» **THE DATA**
*** Begin section ***
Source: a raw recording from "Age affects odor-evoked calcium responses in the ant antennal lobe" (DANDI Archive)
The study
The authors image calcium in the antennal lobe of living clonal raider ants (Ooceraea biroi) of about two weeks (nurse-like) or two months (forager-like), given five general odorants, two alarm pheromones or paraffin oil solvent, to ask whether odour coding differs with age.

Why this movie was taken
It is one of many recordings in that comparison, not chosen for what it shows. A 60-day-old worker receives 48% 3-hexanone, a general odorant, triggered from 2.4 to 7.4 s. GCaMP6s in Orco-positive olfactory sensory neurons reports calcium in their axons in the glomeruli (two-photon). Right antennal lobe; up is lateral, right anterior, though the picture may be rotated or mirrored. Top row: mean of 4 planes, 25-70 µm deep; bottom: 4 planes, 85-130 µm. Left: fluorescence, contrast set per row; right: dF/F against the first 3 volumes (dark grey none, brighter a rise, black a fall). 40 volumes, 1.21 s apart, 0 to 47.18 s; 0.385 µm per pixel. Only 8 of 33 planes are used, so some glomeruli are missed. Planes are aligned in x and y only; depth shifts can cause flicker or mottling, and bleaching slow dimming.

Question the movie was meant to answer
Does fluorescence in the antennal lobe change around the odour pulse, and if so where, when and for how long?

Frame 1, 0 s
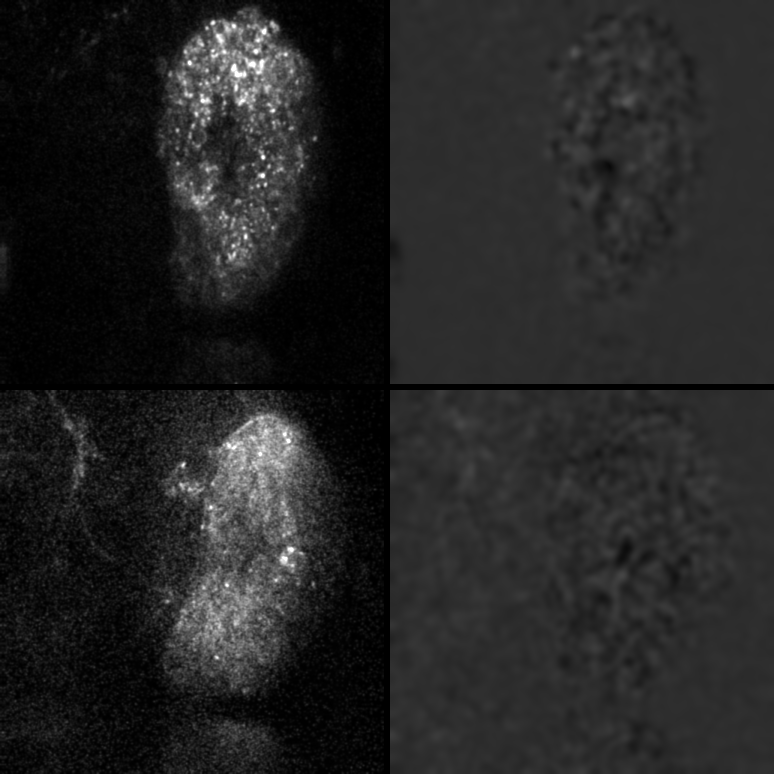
The antennal lobe is the ant's first olfactory relay. Sensory neurons in the antenna send axons here, and in insects generally those expressing the same odorant receptor converge on one glomerulus, where they contact local interneurons and projection neurons. Clonal raider ants have roughly 500 glomeruli. Orco is the co-receptor that forms odour-gated channels with the tuned receptors, so an effective odour depolarizes these neurons, and their spikes open calcium channels in the axon terminals. GCaMP6s reports that presynaptic calcium; the interneurons and projection neurons are unlabelled. The pulse of 3-hexanone, a ketone, will test which glomeruli receive active input in this 60-day-old worker, and for how long.

The lobe is now at rest, 2.4 s before the odour trigger. Resting fluorescence already outlines the axon-filled neuropil: punctate in the shallower planes, around a dim core probably poor in sensory terminals, and more diffuse in the deeper ones. Brightness here reflects indicator and axon density as well as calcium, so bright spots need not be active. The dF/F maps show only fine mottling, with no glomerulus-sized rise. Because this volume helps define the baseline, that flatness is partly built in and cannot exclude steady spontaneous firing.

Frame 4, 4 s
*** End section ***
» **TASK TO COMPLETE**
Beginning at the top of the data, please return every line until and including the line containing "Frame 1, 0 s", copied exactly, and nothing past it.

» **EXPECTED OUTPUT**
Source: a raw recording from "Age affects odor-evoked calcium responses in the ant antennal lobe" (DANDI Archive)
The study
The authors image calcium in the antennal lobe of living clonal raider ants (Ooceraea biroi) of about two weeks (nurse-like) or two months (forager-like), given five general odorants, two alarm pheromones or paraffin oil solvent, to ask whether odour coding differs with age.

Why this movie was taken
It is one of many recordings in that comparison, not chosen for what it shows. A 60-day-old worker receives 48% 3-hexanone, a general odorant, triggered from 2.4 to 7.4 s. GCaMP6s in Orco-positive olfactory sensory neurons reports calcium in their axons in the glomeruli (two-photon). Right antennal lobe; up is lateral, right anterior, though the picture may be rotated or mirrored. Top row: mean of 4 planes, 25-70 µm deep; bottom: 4 planes, 85-130 µm. Left: fluorescence, contrast set per row; right: dF/F against the first 3 volumes (dark grey none, brighter a rise, black a fall). 40 volumes, 1.21 s apart, 0 to 47.18 s; 0.385 µm per pixel. Only 8 of 33 planes are used, so some glomeruli are missed. Planes are aligned in x and y only; depth shifts can cause flicker or mottling, and bleaching slow dimming.

Question the movie was meant to answer
Does fluorescence in the antennal lobe change around the odour pulse, and if so where, when and for how long?

Frame 1, 0 s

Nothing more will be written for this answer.